Yelp is probably the most aggressive among its peers at enforcing its business review guidelines, which also happen to be the most onerous guidelines of any local search engine. Yelp's filtering is so aggressive that one in five reviews written on Yelp never shows up on the site!

To sum up those guidelines:

  • Don't ask anyone to review your business on Yelp.
  • Don't ask anyone to review your business on Yelp.
  • Don't ask anyone to review your business on Yelp.

O ye business owner who disobeys those guidelines, beware! You run the risk of a public shaming.

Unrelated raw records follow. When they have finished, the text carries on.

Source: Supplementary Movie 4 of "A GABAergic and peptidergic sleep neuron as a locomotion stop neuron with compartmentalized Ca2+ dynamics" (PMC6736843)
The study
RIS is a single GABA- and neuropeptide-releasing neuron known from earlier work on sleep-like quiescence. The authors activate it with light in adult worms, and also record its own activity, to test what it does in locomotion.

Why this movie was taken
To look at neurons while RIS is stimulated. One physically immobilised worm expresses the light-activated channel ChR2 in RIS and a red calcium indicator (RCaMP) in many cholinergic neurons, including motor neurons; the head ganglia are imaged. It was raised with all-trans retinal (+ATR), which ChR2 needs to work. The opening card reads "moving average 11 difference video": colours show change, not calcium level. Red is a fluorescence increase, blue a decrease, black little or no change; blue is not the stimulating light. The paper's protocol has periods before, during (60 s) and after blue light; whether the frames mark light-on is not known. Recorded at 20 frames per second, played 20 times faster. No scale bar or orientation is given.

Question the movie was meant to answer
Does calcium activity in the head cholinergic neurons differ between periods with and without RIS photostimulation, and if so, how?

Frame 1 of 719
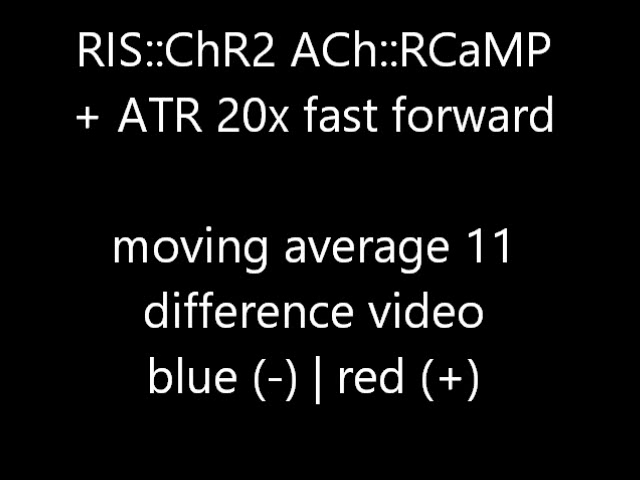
The circuit here is the worm's head motor system and a single neuron that may hold it in check. Cholinergic neurons in the head ganglia around the nerve ring, including motor neurons, excite muscle and other neurons. In other work, their calcium rises and falls with forward, reverse and head-bending commands, and such activity persists in immobilised worms, so a pinned animal can still reveal motor drive without moving. RIS sends its process into the nerve ring and releases GABA, which can inhibit within a fraction of a second, and neuropeptides such as FLP-11, which act more slowly and beyond direct synapses.

In this animal retinal makes ChR2 functional, so blue light should depolarise RIS, while RCaMP reports calcium in the cholinergic cells. The test is whether their fluctuations weaken, synchronise or persist during stimulation, and whether they recover afterwards. Because the display shows change, a quiet cell and a steadily active one would both look dark; only transitions appear. Blue light can also affect worms through their own photoreceptor LITE-1, which this animal alone cannot exclude.

For now the circuit's state is unknown: the frame is only the title card, confirming the genotype and retinal, with no neurons visible and no baseline yet.

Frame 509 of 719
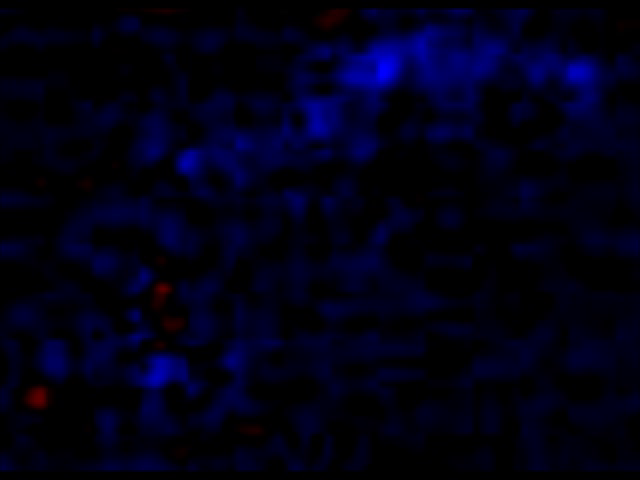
The head cholinergic neurons have been bursting together repeatedly and are now recovering from the latest burst. An outline shown beforehand places the RCaMP cells in a band along one side of the head, with a branch crossing the terminal bulb of the pharynx. Calcium rises almost simultaneously in three compact groups along the band and a fourth in the branch, in eight joint bursts about 5–13 s apart if playback is 30 frames per second, plus weaker or partial ones; one, just before the last burst, was mostly confined to two groups. Each rise is followed by a dimmer, more diffuse fall, as now. That fits depolarisation opening voltage-gated calcium channels, then calcium clearance and release from RCaMP.

Such synchrony across separate clusters suggests shared input, perhaps a premotor command relayed through chemical synapses and gap junctions. A slight head twitch could contribute where increases and decreases lie side by side, but in the strong bursts nearly all the outlined cells rise without a matching fall.

The network is therefore spontaneously active in a pinned animal, with spacing too uneven to call a clock. The falls need not be inhibition by RIS, since any transient decays this way, and no light marker has appeared yet.

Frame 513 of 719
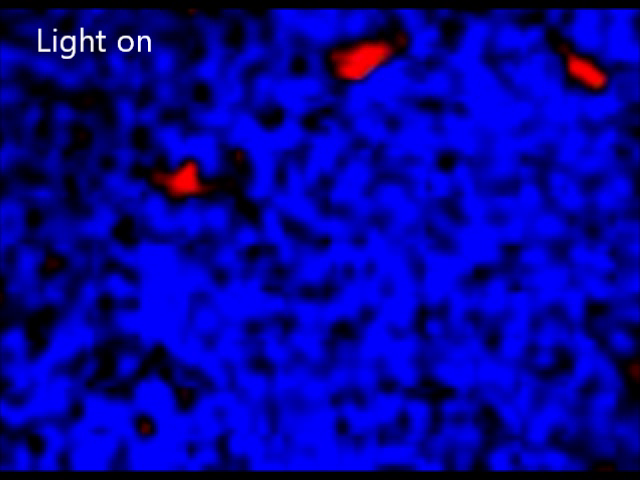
RIS is probably now being driven by blue light through ChR2, since the frame is marked "Light on", yet the head cholinergic neurons do not show a clean, immediate shutdown. The whole field, tissue and empty space alike, first jumped to a saturated increase, then swung to a decrease in this frame. No neuron could do this, so it marks blue light adding to the recorded signal; another movie of this study also brightens throughout, background included, while its light is on.

Against that decrease, three compact neuron groups still show strong increases, while the fourth, which took part in the earlier bursts, shows none. RCaMP does not photoswitch in blue light as some red indicators do (PMC3586699), but direct excitation by the extra light could still raise its signal where the protein is concentrated. If the rises are calcium, they could be one more burst of the ongoing series, a LITE-1 response to light, or excitation or disinhibition downstream of RIS.

The repeated bursts before this now look like the pre-stimulation baseline. Whether joint transitions fade while the light stays on is the informative test.

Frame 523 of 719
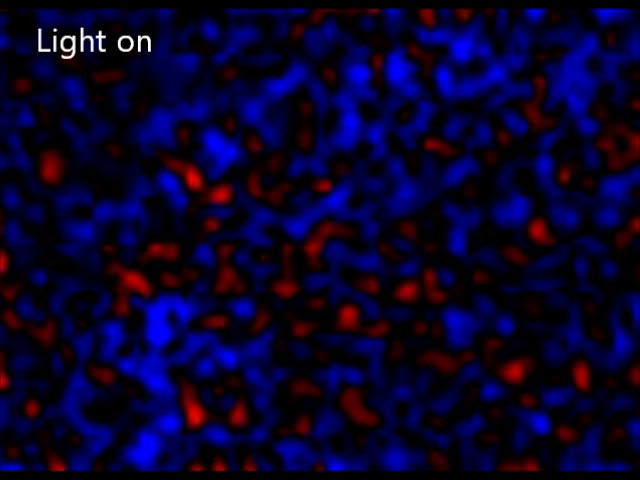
The head cholinergic neurons have stopped showing joint calcium rises while RIS is probably still being driven. The three groups that rose at light onset lost their increases almost at once, and none has fired a new coordinated burst. Most of what is visible is scattered small rises and falls that change place from moment to moment, as expected from detector noise, which is several times stronger under the light.

This fits RIS damping the network, with GABA probably acting first and FLP-11 sustaining the effect. But steady calcium, high or low, would look the same here, and a natural pause between bursts could also explain a silence of only a few seconds.

The field-wide decrease shrank together with the three increases, which favours a light-onset step or a brief onset response over ongoing firing. Beneath the flicker, all the neuron groups fall somewhat more than the tissue between them, most visibly in the fourth. Their calcium may be settling after the onset rise or draining as excitation drops, though bleaching where RCaMP is brightest could do the same.

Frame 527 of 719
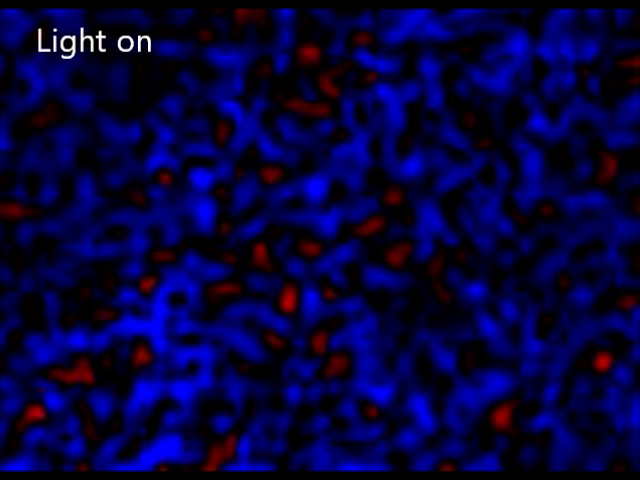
The head cholinergic neurons remain without a coordinated burst while RIS is probably still driven. The few small rises do not stay on the same cells from moment to moment, so they look like noise rather than firing, and no neuron group stands out as it did before the light. The silence is now slightly longer, which modestly supports sustained damping by RIS, but it could still be a gap between bursts.

Falls now outnumber rises across the field. The patchy decrease near the fourth group persists, so it is less likely to be random flicker. Calcium may be draining slowly from those neurons as excitatory drive drops, perhaps under GABA or FLP-11. However, RCaMP bleaching would also lower the signal, most strongly where it is brightest, and the falls spreading between ganglia suggest that bleaching or background drift contributes.

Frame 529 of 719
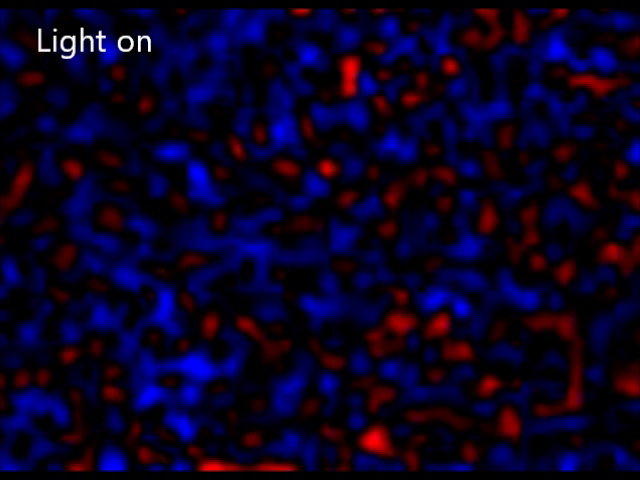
The head cholinergic neurons are still not firing together while RIS is presumably being driven. Small rises are more numerous than a moment ago, but they are scattered, differ from those just before and do not gather in all the groups that fired earlier, so they give no good evidence that activity is returning.

Falls still outnumber rises, only less strongly. The balance has already swung back and forth over the last few seconds, so this is a fluctuation of the whole field, probably of illumination or background, and not a change in the neurons. The decrease near the fourth group remains but is weaker in this frame, and another group falls as well. That keeps a local fall in calcium possible, perhaps from reduced excitatory drive under RIS, although local bleaching could look the same. The silence has now lasted about as long as the longest pause between strong baseline bursts, so it is only beginning to be informative; a joint rise appearing now would argue against damping.

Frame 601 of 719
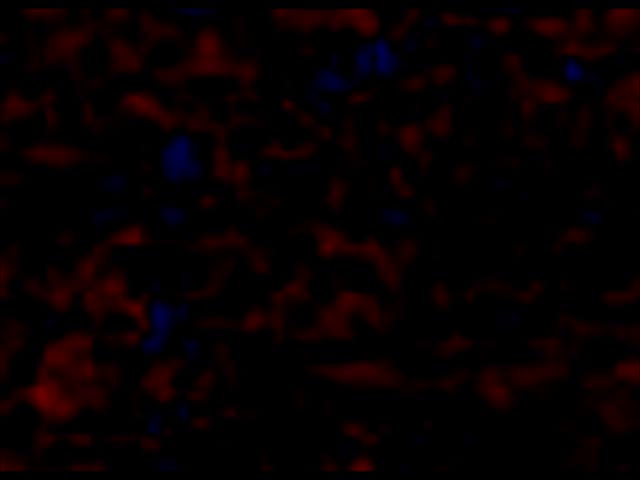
RIS has probably just been released from ChR2 drive, since the "Light on" label has disappeared, but the head cholinergic neurons have not yet resumed a coordinated burst. Throughout the rest of the light period no joint rise of the separate groups appeared; only isolated ones flickered, such as a brief compact rise in one group a few seconds before light-off. The silence lasted most of the 60 s, several times longer than any pause between strong baseline bursts, and baseline-strength bursts would have stood out above the noise. This makes sustained damping by RIS through GABA and FLP-11 more plausible.

The decrease in the fourth group persisted for about the first half-minute of light, then eased and gave way to brief rises and falls. That course fits calcium settling to a lower level as excitation drops, or bleaching that slows.

At light-off the whole field became smoother at once, so the light-added noise has gone. The faint rises, including a broad one beyond the fourth group, lie largely outside the outlined neurons and are not good evidence of disinhibition. ChR2 closes within tens of milliseconds, whereas peptide effects can outlast it, so recovery may lag.

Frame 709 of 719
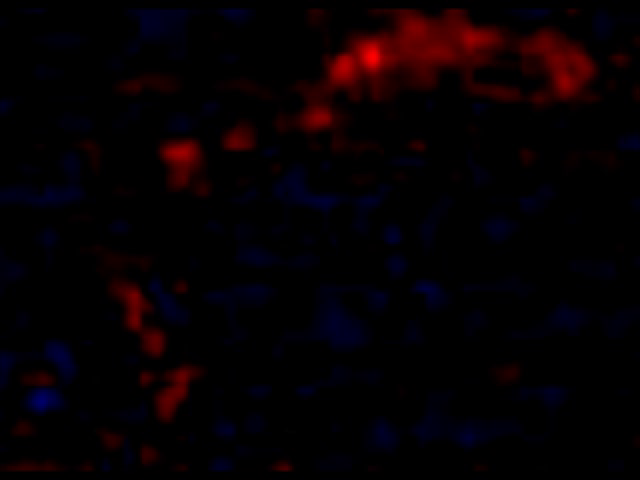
The head cholinergic neurons are firing together again, more than a minute after RIS was presumably released from ChR2 drive. Recovery came in steps. For nearly half a minute after light-off only faint, mostly field-wide fluctuations appeared. Then all four groups rose together weakly, followed later by two rises mostly limited to the groups along the band. Now, after faint diffuse falls, calcium has risen abruptly and almost simultaneously along the whole chain, while the tissue between stays nearly unchanged, which argues against an illumination step. Head movement may explain small paired rises and falls, but most rises have no matching fall.

The shared excitatory drive is therefore intact, so the silence under light was not lasting damage or loss of RCaMP signal. But the bursts are rarer and, as displayed, their joint rises are less than half as strong as most before the light. Reversible damping by RIS fits, perhaps with neuropeptides such as FLP-11 delaying recovery: in earlier work, driving RIS with ChR2 quieted wild-type worms but not flp-11 mutants (PMC4805538). Bleaching by the blue light, adaptation to it, or spontaneous variation in one animal could also leave bursts weaker and sparser.

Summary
In immobilised worms, head cholinergic neurons can stay active as a coupled motor network, and RIS can inhibit them through GABA and, more slowly, neuropeptides. Assuming the labelled light period is the stated 60 s, one movie frame is about 0.67 s. For about 60 s before light (frames 421–510), calcium rose together in three neuron groups along the outlined band and a fourth in its branch, in eight bursts 5–13 s apart plus a few weaker or partial ones. At light onset (frame 511) the whole field jumped and then fell, while three groups still showed compact rises at frame 513. This is probably mostly optical, though a last burst cannot be excluded. During light (to about frame 600) joint bursts disappeared, leaving scattered changes and, in the first half-minute, a fall of the neuron groups relative to nearby tissue, longest in the fourth. After light, a weak joint rise came at frame 643, about 28 s after light-off, partial rises at 677 and 687, and another joint rise at 709. RIS probably damped shared excitatory drive reversibly, but RIS activity itself was not recorded.

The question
Yes: the movie partly answers it. Coordinated calcium transitions were frequent before light, absent during it after the onset step, and returned sparsely and weakly afterwards. Frames 485 and 507 show the baseline, 523 to 599 the quiet period, and 643 and 709 recovery. The groups rose and fell almost in unison before light and nearly independently during it. Loss of transitions does not establish low calcium, because steady calcium also looks dark. Noise was four to five times greater under light; bursts of baseline strength would still have stood out, but about a quarter of bursts as weak as the later ones could have been missed. The light-onset changes should not be read as excitation or inhibition. One animal without a no-retinal control cannot separate RIS from direct light effects.

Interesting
First, the baseline bursts recur, but unevenly. They may reflect intermittent premotor commands or an intrinsic oscillation, as known in cholinergic A-class motor neurons (PMC5780044). I am confident of the repetition and the synchrony, not of a regular rhythm, and head twitches could contribute. Motion-corrected traces with a calcium-insensitive reference, plus silencing of premotor neurons, would test this.

Second, bursts after light are rarer and, as displayed, joint ones are less than half as strong as most before it. Baseline bursts did not fade progressively over their minute, so bleaching by the imaging light alone is a poor explanation; bleaching by blue light or adaptation to it remains possible. Peptides such as FLP-11 may outlast RIS depolarisation; in earlier work RIS stimulation failed to quiet *flp-11* mutants (PMC4805538). Confidence is moderate for the weakening, low for its cause. Longer recordings comparing wild type, *flp-11* mutants, GABA-deficient *unc-25* mutants and no-retinal animals would separate these.

Third, weaker events are often confined to the same groups along the band, before light (frame 501) and after it (677, 687). These neurons may lead and recruit the others, or may simply give the strongest RCaMP signal and so be the last to drop out of view. Confidence is low. Identifying the cells and measuring their onset order at full frame rate, then silencing candidate leaders, would test this.

Although Yelp's guidelines are considerably more strict than its peers', Google+ is not far behind in stringency. However, many local search engines are far less prickly about soliciting reviews from customers—or even incentivizing them—and some (including Google) have evenengaged in this behavior themselves.

For those who have been caught in the Google+ review filter, Mike Blumenthal has covered your travails par excellence and has authored a very reasonable response. Miriam Ellis and Joy Hawkins have also given excellent advice on this front.

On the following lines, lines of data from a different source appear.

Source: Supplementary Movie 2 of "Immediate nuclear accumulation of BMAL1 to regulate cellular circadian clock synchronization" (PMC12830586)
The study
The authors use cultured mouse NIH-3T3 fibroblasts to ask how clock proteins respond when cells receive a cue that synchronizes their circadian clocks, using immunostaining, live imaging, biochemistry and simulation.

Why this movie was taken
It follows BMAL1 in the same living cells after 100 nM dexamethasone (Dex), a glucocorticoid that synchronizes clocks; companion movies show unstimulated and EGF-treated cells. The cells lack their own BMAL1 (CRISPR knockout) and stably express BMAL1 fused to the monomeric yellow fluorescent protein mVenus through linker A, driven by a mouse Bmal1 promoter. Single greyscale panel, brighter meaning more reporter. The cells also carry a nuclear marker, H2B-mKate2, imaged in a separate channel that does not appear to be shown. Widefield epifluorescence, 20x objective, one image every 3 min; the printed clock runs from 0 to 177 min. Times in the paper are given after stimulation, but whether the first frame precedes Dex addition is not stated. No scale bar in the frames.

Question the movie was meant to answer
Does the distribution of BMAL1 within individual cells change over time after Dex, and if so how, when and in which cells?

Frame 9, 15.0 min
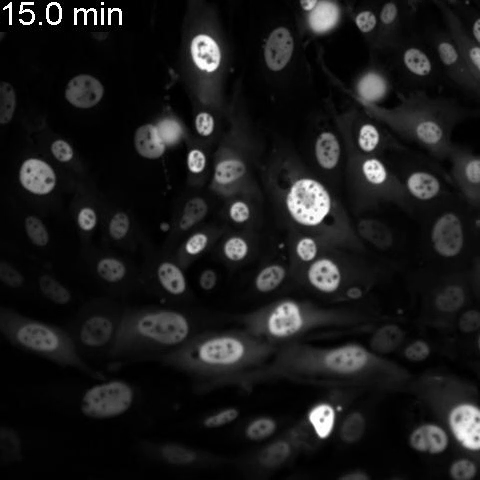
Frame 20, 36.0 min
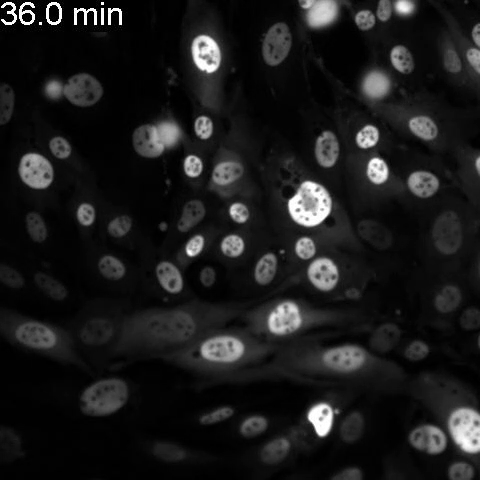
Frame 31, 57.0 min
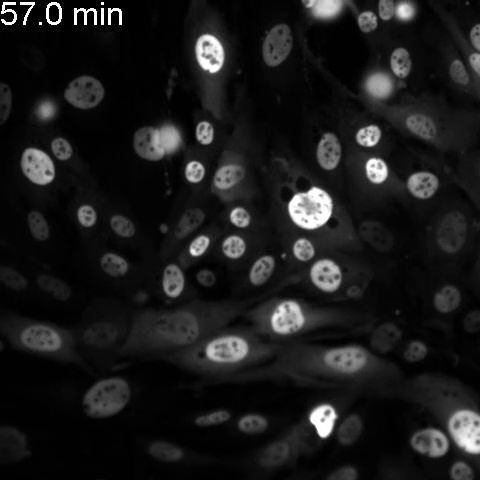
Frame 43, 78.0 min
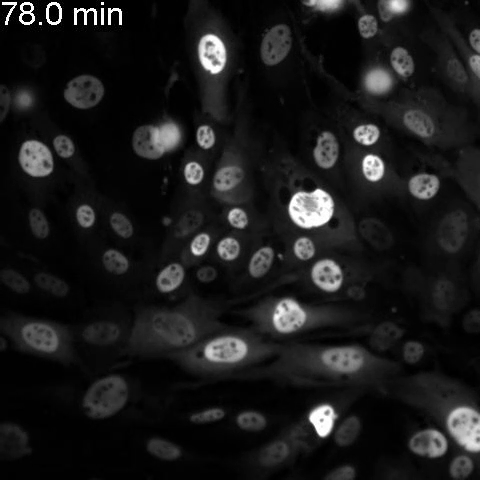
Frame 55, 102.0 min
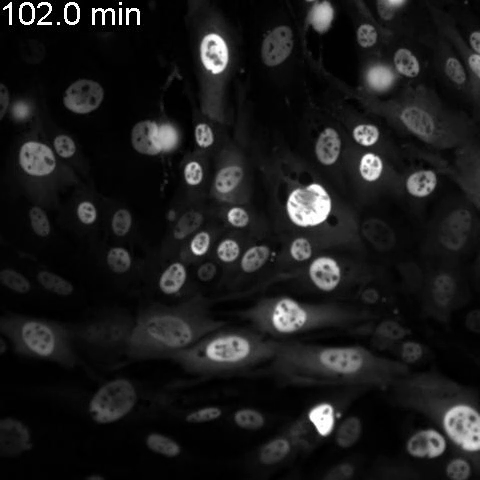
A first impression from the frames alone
BMAL1 emerges from one pole of the nucleus, suggesting a local envelope opening. Seen: at 54 min cytoplasmic signal appears first at one pole, while the nearest part of the nucleus dims, then spreads by 57 min. The lobed cell also fills first on one side. Inference: CRM1 export through pores all around the nucleus should not produce a one-sided plume, so transient rupture and repair is likely in these cells. If so, some apparent clock-protein shuttling is mechanical leakage. Thicker cytoplasm on one side is the main alternative.

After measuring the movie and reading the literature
Clock protein leaks suddenly from some cell nuclei
In a few fibroblasts the clock protein BMAL1 abruptly spills from the nucleus, sometimes clearly from one side, which is what a brief tear in the nuclear envelope would look like; one cell the paper marks as responding to hormone had spilled about 42 minutes before the frame matching the paper's time zero.

Untested first: nothing in these movies marks the envelope, and no leak reporter or export inhibitor is present. What is seen is sudden redistribution of BMAL1; a torn envelope is inferred.

In the upper-right cell nothing is abnormal at 51 min. At 54 min a plume stands at the lower-right pole and nuclear signal falls 141, 105, 82. The adjacent south sector goes 14, 22, 18, 14 as signal spreads, and the near part of the nucleus dims first. In the lobed cell, from 15 min, cytoplasm at the lobed end reaches its plateau at once while the far end is at a fifth of its own. A thicker patch would be brighter throughout but would not overshoot or run ahead, so in these two cells the first reader's main alternative fails.

Ten sudden drops were picked across three movies; 8 passed a joint test of nuclear loss and cytoplasmic gain (5 Dex, 1 unstimulated, 2 EGF) and 0 of 319 control windows did. Dex is therefore not required. One-sidedness is less general: overshoot is clear in 3 of 10, marginal in 2 and absent in 5, and two events look all-round. Recovery was followed clearly in two cells, and the lobed one returned only partly, from 47 to 80 against 97 before.

Rupture with re-import is the best explanation. The signature resembles published ruptures in lamin-deficient and cancer cells, though those authors had not seen ruptures in normal fibroblasts. A regulated exodus like that of YAP is the serious rival, especially for all-round events.

The paper reports nuclear accumulation and, in what I read, does not discuss leakage. Nuclear positions fit its Fig. 3b Dex panels to movie clock 57, 87, 117 and 177 min, and the stage shifts at 57 min. The lower-arrow cell, shown as an example of accumulation, is the lobed cell, which lost its nuclear signal 42 min before that time zero. The figure starts from its emptied state. Yet most of its return came late, after about 110 min on the movie clock, so a Dex contribution cannot be excluded. The second arrowed nucleus dims near time zero by eye only. EGF timing did not fit the same offset.

This covers one arrowed cell with measurements. It says nothing measured about the population plots, immunostaining or blots. Tracing the authors' H2B and BMAL1 channels before stimulation would show how many scored cells had leaked; an NLS reporter or cGAS sensor would test the mechanism.

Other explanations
Regulated fast export, like YAP localization-resets (exodus and re-entry over 0.5-2 h), about 0.12: fits the time course, the unstimulated case and the all-round events; does not readily explain a polar overshooting plume. Locally clustered export is not excluded. No export inhibitor was used in these movies, so this is untested.
Thickness or cell shape alone, about 0.05: contradicted in UR and the lobed cell by overshoot or unequal fractions of plateau; not excluded as the cause of asymmetry in the other events, some of which lie beside bright neighbours.
Focus, stage or bleaching, about 0.03: would not lower one nucleus and raise its own cytoplasm; the 57-min shift comes after the UR onset.
Mitosis or death, <0.02: outline and nucleoli persist.

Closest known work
Nearest: PMC4962089 (opened in part): spontaneous ruptures in Lmna-null MEFs and HT-1080 with H2B plus NLS reporter; same sudden loss and slow return. Differs: lamin-deficient or cancer cells, passive cargo; authors had not seen ruptures in normal fibroblasts.
PMC8657813 (opened in part): ruptures scored as abrupt drops of mCherry-NLS in HT1080; no clock protein.
PMC12302533 (opened in part): rupture on nanopillars alters nuclear YAP/TAZ in U2OS; induced, other protein.
PMC7486942 (opened in part): regulated YAP localization-resets; the rival.
PMC4150126 (abstract only): MAN1 regulates Bmal1 transcription; no rupture.
What is left as new: the likely leak of a clock protein in BMAL1-knockout NIH-3T3 cells, and its presence in a cell offered as an example of hormone response. Two searches found no such report; that is a limited search.

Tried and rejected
Static thickness: rejected for UR and the lobed cell only. Dex as a requirement: rejected, 1 event in the unstimulated movie; whether Dex changes the rate is untested, as tracks were fragments and cells at risk were not counted. Several automatic hits were tracking errors, focus drift or the EGF brightness dip. First figure-to-movie fit failed from a wrong starting offset, redone; the first EGF fit failed, redone in a check. EGF lobed-nucleus lookup from tracks gave no values; its trace comes from template tracking. A file search returned nothing.

The review filters of the future

While the search engines may throttle their level of filtering from time to time, the review filter is a local search institution that is here to stay.

The primary methods of these filters, though, will change pretty dramatically. Rather than judging a review by its content or looking at website behavior (such as how many reviews a user has left for other businesses), the explosion in smartphone adoption is enabling a couple of far less easily manipulated criteria to judge the veracity of a review:

  • Any local search platform operated by a handset maker (like Google, Apple, Microsoft, Nokia) could register the device ID at the time of review and tie it to a bona fide human being.
  • Any local search platform that has implemented mobile payment processing (like Google, Apple, any Square or PayPal Here partner) could disable the ability for a user to leave a review of a retail-category business unless he or she had completed a transaction at the storefront.

Even for platforms without handsets or a payment processing advantage, requiring location-awareness for users of mobile applications prior to leaving a review seems like a no-brainer—which Yelp has already implemented, and Google may be well on its way to doing.

For those sites that are more desktop-dependent, widespread adoption of primary social logins (Google+, Facebook, Twitter, etc.) could lead to a baked-in layer of spam-fighting.

As Eric Schmidt recently said:

Within search results, information tied to verified online profiles will be ranked higher than content without such verification, which will result in most users naturally clicking on the top (verified) results. The true cost of remaining anonymous, then, might be irrelevance.

In some industries (e.g., DUI law, plastic surgery, psychology), anonymity may be a prerequisite for any user reviews and these local search platforms may need a Plan B. For most industries, though, requiring some sort of verified social profile would solve a lot of problems.

Facebook has a huge leg up on other social networks based on its knowledge of a user's social connections. Google+, meanwhile, could look at a user's activity across Google's entire range of products (web search, Gmail, YouTube, etc.) to stop spammers in their tracks.

While consumer privacy concerns around these mechanisms for review filtering may arise, many business owners would likely rejoice at a truer, less bug-ridden filtering algorithm and a more accurate, complete representation of their customers' experience.